### TASK BRIEF
With the line containing "Largely. The cytoplasmic" as the starting point, output every line of the data below through its final line, character for character.

Entries taken from a collection:
════════════════════

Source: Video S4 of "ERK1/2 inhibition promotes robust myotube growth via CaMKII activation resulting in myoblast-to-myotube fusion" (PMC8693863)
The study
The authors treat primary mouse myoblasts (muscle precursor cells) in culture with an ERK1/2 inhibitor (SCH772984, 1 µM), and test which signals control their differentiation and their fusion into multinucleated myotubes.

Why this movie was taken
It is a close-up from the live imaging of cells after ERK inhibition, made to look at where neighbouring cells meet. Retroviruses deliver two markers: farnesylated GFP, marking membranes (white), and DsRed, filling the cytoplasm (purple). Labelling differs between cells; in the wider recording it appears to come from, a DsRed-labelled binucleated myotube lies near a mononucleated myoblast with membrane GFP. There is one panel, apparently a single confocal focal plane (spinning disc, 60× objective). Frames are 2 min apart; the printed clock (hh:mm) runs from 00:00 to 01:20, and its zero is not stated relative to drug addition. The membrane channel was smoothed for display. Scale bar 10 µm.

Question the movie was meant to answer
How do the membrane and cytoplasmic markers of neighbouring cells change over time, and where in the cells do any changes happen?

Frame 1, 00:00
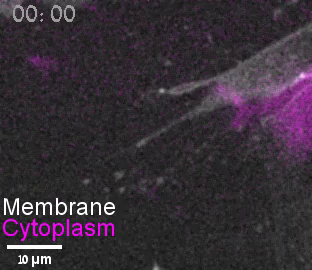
Two muscle-lineage cells lie pressed together here but still seem to keep their contents separate. Myoblasts normally leave the cell cycle, differentiate, adhere and fuse into multinucleated myotubes. Other work shows that fusion requires the membrane proteins myomaker and myomerger, along with actin remodelling at the contact. ERK1/2 signalling, driven by growth factors, tends to hold myoblasts in a proliferating state, so the inhibitor tests what its loss releases.

The two markers can separate the steps of fusion. Farnesylated GFP is anchored in the membrane and could spread laterally once the lipid layers join, whereas soluble DsRed should cross only through an open pore.

At this point the GFP-labelled cell, presumably the mononucleated myoblast, tapers into two slender processes, and its body shows almost no DsRed. The DsRed-filled neighbour, probably the binucleated myotube, lies along its flank, with a thin DsRed-positive extension reaching the base of the lower process. GFP is concentrated along their shared border, with one bright spot, which could be membrane folding, clustering or two overlapping membranes. The DsRed overlap at the extension could be one cell lying over the other, so it does not establish a cytoplasmic connection. Nothing yet shows that fusion has begun.

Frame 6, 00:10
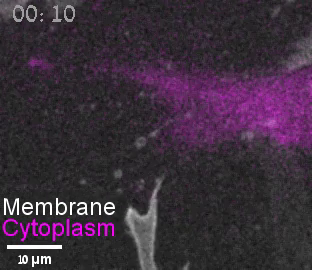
The two cells are parting along much of their contact rather than fusing. Within the first two minutes the GFP-labelled cell pulls its upper process back by about 14 µm, fast enough to suggest released adhesions and actomyosin contraction, and it then recedes along the DsRed cell's upper edge. Its lower process leaves a thin strand that becomes beaded and ring-like, probably a retraction fibre breaking into vesicles.

The DsRed cell advances into the vacated space at roughly 1–2 µm/min, sending out a tapering front, probably driven by actin. It gains no clear GFP outline, so neither lipid mixing nor cytoplasmic exchange is evident.

A second GFP-labelled cell moves in from below, spreads a broad ruffled sheet, then narrows and by 00:10 extends a slender process toward the DsRed cell, stopping a few micrometres short. My earlier assumption that the first GFP cell is the likely fusion partner is now weaker; this newcomer is another candidate.

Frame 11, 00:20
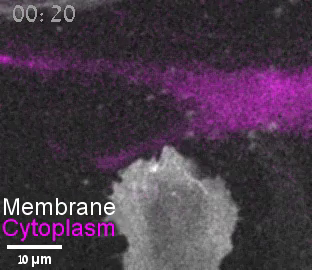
The newcomer and the DsRed cell have now reached each other, so a candidate fusion contact is forming. The newcomer's slender process shortens from 00:12 as a broad sheet spreads beside it, apparently from the same cell, and advances about 20 µm by 00:20. Roughly 2–3 µm/min suits a lamellipodium driven by branched actin; its ragged edge and bright ridge suggest ruffling.

The DsRed cell meanwhile forks. One arm lengthens out of view, while the other grows toward the newcomer until about 00:16, roughly along the old GFP strand, perhaps guided by that residue. By 00:20 it lies against the newcomer's front, near a new bright GFP spot. That spot could be folded or clustered membrane at an adhesion, or just a ruffle.

Close apposition is not yet fusion: the DsRed cell gains no GFP outline, and the newcomer shows no diffuse DsRed rise. Its faint DsRed specks appear before contact, so they do not indicate a pore.

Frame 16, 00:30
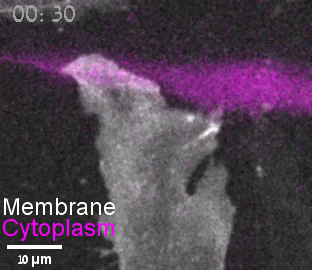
The newcomer has moved from touching the DsRed cell to overlapping it, so the contact is now extensive, but the two cells still appear unfused. The DsRed cell first loses its lower arm: it shortens by 00:22, leaves only a trace at the newcomer's edge at 00:24 and is gone by 00:26, probably retracted. The newcomer then pushes a lobe forward about 7 µm between 00:26 and 00:28, faster than before, and it reaches and spreads along the DsRed cell's slender upper extension.

GFP and DsRed coincide only in that strip. DsRed stops sharply where the newcomer's body begins, and GFP does not run along the neighbour beyond the lobe's edge. A freely diffusing lipid-anchored protein should travel several micrometres within minutes, so one cell lying over the other explains this better than lipid mixing or a pore.

At the second contact, the newcomer makes fine protrusions at 00:26 and keeps a bright GFP ridge through 00:30, probably folded, actin-supported membrane. That is a possible fusion site, but not yet evidence of one.

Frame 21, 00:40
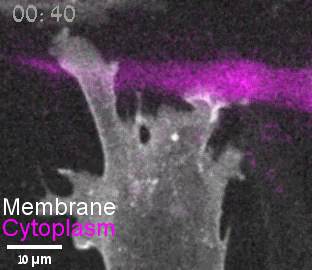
The newcomer is now probing the DsRed cell at several points, and the second contact has become a firmer fusion candidate. Its first lobe carries on across the slender extension and by 00:40 emerges about 6 µm beyond it. DsRed remains confined to the crossing strip and enters neither the emerged tip nor the arm behind it, which strengthens the case for overlap without a pore.

Between 00:34 and 00:36 the newcomer's front splits. The lobe's stalk narrows to a smooth-edged arm, probably under contractile tension, while a fine process bridges the cleft and the cleft's base is enclosed as a shrinking hole.

At the second contact, the GFP ridge lengthens along the newcomer's edge, meets the DsRed cell by 00:38 and flares into a foot along its border by 00:40, suggesting adhesion and actin-driven spreading. A thin GFP line runs a few micrometres further along that border: either a fine protrusion or the earliest lipid mixing. The bright GFP spot drifts inward from the edge, so it is probably internalised membrane rather than a fusion site.

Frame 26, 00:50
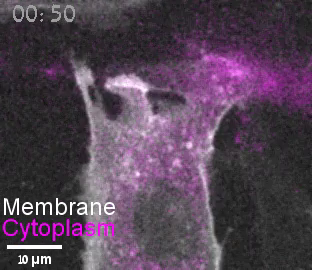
The newcomer and the DsRed cell have now fused: their cytoplasm becomes continuous between 00:48 and 00:50, at the second contact. From 00:44 GFP extends from the foot into the DsRed territory, and by 00:48 the overlap spans roughly 10 µm. GFP stays within that patch and labels neither the donor's slender extension nor its border beyond, so an overlying or invading protrusion explains it better than lipid mixing. In regenerating mouse muscle, branched actin drives invasive protrusions that promote fusion (PMC12854672); actin is not labelled here. DsRed still stops at a sharp GFP-lined border at 00:48, so there is no sign of an open pore.

By 00:50 that border has gone, and a fainter GFP arc marks the far limit of the former overlap. A neck about 9 µm wide joins the cells, and DsRed reaches through the newcomer's body for tens of micrometres, sparing an oval that is probably its nucleus. Free diffusion could do this within two minutes, so a pore probably opened and widened between frames, or several merged. DsRed falls by about a third in the donor near the neck, as dilution predicts, though focus may contribute.

The first lobe frays and draws back about 3 µm, supporting mere overlap there, while a fresh GFP-rich lobe spreads beside it across the donor's extension. That extension largely loses DsRed, probably by drainage or retraction, leaving a spot near its outer end.

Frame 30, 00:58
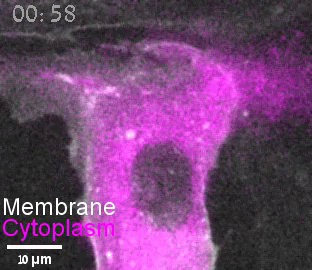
The fused cell is still equalising its contents, and its membranes now mix as well. DsRed climbs steadily in the newcomer's cytoplasm through 00:58, becoming strongest in its thick body beyond the nucleus. A wider recording of these same cells shows the source: the donor's thick body, outside this view, keeps a steady DsRed level before fusion and loses about a third of it by 00:58. A large reservoir, perhaps behind a restricted opening, therefore sustains the rise.

From 00:52 the thin outer remnant of the donor's slender extension, still carrying a DsRed spot, becomes GFP-positive and brightens through 00:56. It had no GFP before fusion and lies beyond the newcomer's arm, so GFP has probably spread in the joined membrane; a new fine protrusion along it is less likely.

The newcomer's nucleus stays DsRed-poor, as expected if tetrameric DsRed is too big for nuclear pores, and moves about 6 µm toward the fusion site, perhaps pulled by microtubule motors or carried by cytoplasmic flow.

The newcomer's front also reorganises. Its gaps close by 00:54, the left arm joins it, and a thin, DsRed-poor sheet spreads sideways by 00:58. A GFP-lined arc persists beside the donor; it may be residual or overlapping membrane, with the opening partly out of focus.

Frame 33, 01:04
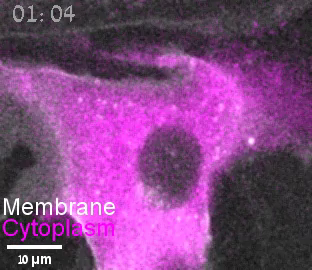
The fused cell is now remodelling into one continuous body, as cytoplasm fills protrusions that were mostly membrane sheet. DsRed spreads through the newcomer's front and, by 01:04, along its left arm, while the DsRed-rich body widens about 5 µm. Beside it, a DsRed-poor sheet keeps spreading, probably a lamellipodium too thin to hold much cytoplasm. Between the arms, the leading edge retreats into a smooth, concave cleft, suggesting tension.

At the junction, the corner between newcomer and donor fills in by several micrometres. The GFP arc becomes fainter and hazier, with weak GFP beyond it, which fits an expanding opening and membrane mixing, although an overlying sheet or focus change could look similar. In the wider recording a GFP line strengthens along the lower border of the donor's main body during these minutes, which favours membrane mixing, though a neighbouring GFP cell lies close to part of it.

The donor arm in view stays dimmer than the recipient, but it is only the thin, partly out-of-focus link. The donor's thick body beyond it has by now fallen to about the newcomer's level in the wider recording, so exchange of DsRed is nearly complete.

The nucleus rounds up and moves another 3 µm or so frontward, still excluding DsRed. A GFP-rich patch, perhaps Golgi, stays at its rear.

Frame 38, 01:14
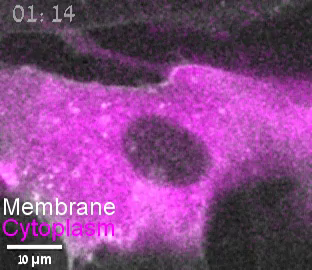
The two cells now behave as one syncytium: the opening has widened until no boundary is visible between newcomer and donor. The GFP arc fades from 01:06 and is gone by about 01:10, and the donor side brightens until DsRed is nearly even across the old junction. GFP rises there too, so cytoplasm and membrane of the joined body are probably spreading into the thin link and thickening it. The wider recording adds a second contributor: a DsRed-rich oval inside the donor, probably one of its nuclei, moves about 9 µm toward the junction between 01:06 and 01:14 and lies just outside this view.

A GFP rim wraps the rounded shoulder at the former fusion corner by 01:10, and pale signal spreads into the donor. In the wider recording a thin GFP line now follows the donor's lower border for tens of micrometres, including where no other cell touches it. That border lacked GFP before fusion, so this is good evidence that the membranes have mixed.

The body also changes shape. Cytoplasm fills the formerly DsRed-poor lateral sheet, carrying a vesicle-rich mass about 9 µm outward in 8 minutes, while from 01:10 the rear pulls in, leaving GFP-positive remnants, probably by actomyosin contraction. The newcomer's nucleus elongates and tilts obliquely, still excluding DsRed, probably reoriented by cytoskeletal forces. The GFP patch at its rear fades, so its Golgi identity remains unproven.

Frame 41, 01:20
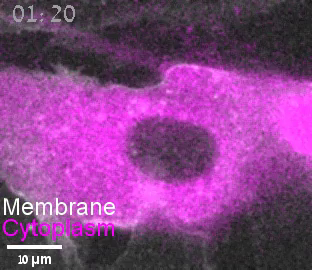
The syncytium is now compacting around its shared cytoplasm and gathering its nuclei, and the old junction is broadening into a smooth body. The former newcomer's rear keeps pulling in, leaving GFP-positive strands, while cytoplasm fills several micrometres of the notch between rear and donor. Actomyosin contraction displacing cytoplasm forward would explain both, though local spreading could help. The newcomer's nucleus turns from oblique to nearly level and shifts about 1 µm toward the donor, still excluding DsRed, so forces on it persist. Fine GFP-positive protrusions sprout along the front edge by 01:20, probably actin-driven.

From 01:16 a very DsRed-rich, sharply bounded mass enters from the donor side, advancing at roughly 1 µm/min. In the wider recording it is an oval the size of a nucleus, with darker nucleolus-like spots, carried inside the donor. It is therefore probably a donor nucleus entering the shared cytoplasm; a brightly labelled separate cell lies well away. Why it holds DsRed that the newcomer's nucleus excludes is unclear; DsRed trapped when its envelope re-formed after division is one guess. A nuclear boundary explains how so sharp an edge survives in freely mixing cytoplasm. Microtubule motors, contraction or flow could move it.

No boundary re-forms at the junction, and the GFP line along the donor's border keeps strengthening in the wider recording, so cytoplasmic and membrane union both appear stable.

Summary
Myoblast fusion requires two cells to adhere, merge their membranes and open a pore; elsewhere this depends on myomaker, myomerger and actin, with myomerger driving the step from hemifusion to a pore (PMC7820291). Farnesylated GFP can report lipid mixing, and soluble DsRed cytoplasmic continuity. The first GFP-labelled cell withdraws from the DsRed cell by 00:10 without visible exchange. A second GFP-labelled cell, the newcomer, spreads up to the DsRed cell by 00:20. Its first lobe crosses the DsRed cell's slender extension from about 00:28 without detectable exchange there. A second contact firms into a GFP-rich foot at 00:38–00:40, and GFP reaches over DsRed territory from 00:44. Between 00:48 and 00:50 DsRed enters the newcomer's cytoplasm, sparing its nucleus, so a pore has probably opened. From 00:52 GFP appears on donor membrane. DsRed levels out, the GFP arc at the junction fades by about 01:10, and the joined body broadens and compacts while a DsRed-rich donor nucleus moves in. No boundary re-forms by 01:20. A wider recording of the same cells matches frame for frame but prints 5-minute steps, so absolute rates and durations are uncertain. One event without an untreated control cannot show that ERK inhibition caused this.

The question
Largely. The cytoplasmic change is clear: DsRed, confined to the donor at 00:48, enters the newcomer by 00:50 through the second contact. It rises for about ten minutes while the donor's thick body, seen in the wider recording, loses about a third. The membrane change follows: GFP labels the remnant of the donor's slender extension from 00:52 and, in the wider recording, lines the donor's lower border for tens of micrometres by 01:14, where it was absent before fusion. The GFP overlap at 00:44–00:48 stays local, so it is better read as a protrusion than as lipid mixing before the pore. Spread of GFP is thus first detected after content transfer, but two-minute frames and slower spread in membrane cannot exclude a brief earlier hemifusion. The junctional arc clears by about 01:10.

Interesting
1. The very DsRed-rich mass that enters at 01:16 is probably a donor nucleus. In the wider recording this oval is nearly still before fusion, then moves about 20 µm or more toward the newcomer's nucleus, and their separation falls from roughly 50 to 30 µm by 01:20. Its identity is likely; the reason it holds DsRed is a guess. A nuclear marker and a nuclear-envelope reporter would test both.

2. The newcomer's nucleus moves roughly 9 µm toward the junction by 01:04, then elongates and turns. Motors, flow or contraction could drive it and the donor nucleus alike. The movement is fairly certain, the mechanism a guess. Nuclear and microtubule markers, with acute dynein or myosin inhibition after fusion, would test this.

3. The newcomer's two contacts behave differently: the first lobe overlaps the extension for about 20 minutes without detectable exchange, whereas the GFP-rich foot precedes DsRed transfer by about 10 minutes. Fusion competence may be local. Confidence is low from one event. Live actin and tagged myomaker, imaged in 3D across many contacts, would test it.

════════════════════

### RESPONSE TO THIS TASK
Largely. The cytoplasmic change is clear: DsRed, confined to the donor at 00:48, enters the newcomer by 00:50 through the second contact. It rises for about ten minutes while the donor's thick body, seen in the wider recording, loses about a third. The membrane change follows: GFP labels the remnant of the donor's slender extension from 00:52 and, in the wider recording, lines the donor's lower border for tens of micrometres by 01:14, where it was absent before fusion. The GFP overlap at 00:44–00:48 stays local, so it is better read as a protrusion than as lipid mixing before the pore. Spread of GFP is thus first detected after content transfer, but two-minute frames and slower spread in membrane cannot exclude a brief earlier hemifusion. The junctional arc clears by about 01:10.

Interesting
1. The very DsRed-rich mass that enters at 01:16 is probably a donor nucleus. In the wider recording this oval is nearly still before fusion, then moves about 20 µm or more toward the newcomer's nucleus, and their separation falls from roughly 50 to 30 µm by 01:20. Its identity is likely; the reason it holds DsRed is a guess. A nuclear marker and a nuclear-envelope reporter would test both.

2. The newcomer's nucleus moves roughly 9 µm toward the junction by 01:04, then elongates and turns. Motors, flow or contraction could drive it and the donor nucleus alike. The movement is fairly certain, the mechanism a guess. Nuclear and microtubule markers, with acute dynein or myosin inhibition after fusion, would test this.

3. The newcomer's two contacts behave differently: the first lobe overlaps the extension for about 20 minutes without detectable exchange, whereas the GFP-rich foot precedes DsRed transfer by about 10 minutes. Fusion competence may be local. Confidence is low from one event. Live actin and tagged myomaker, imaged in 3D across many contacts, would test it.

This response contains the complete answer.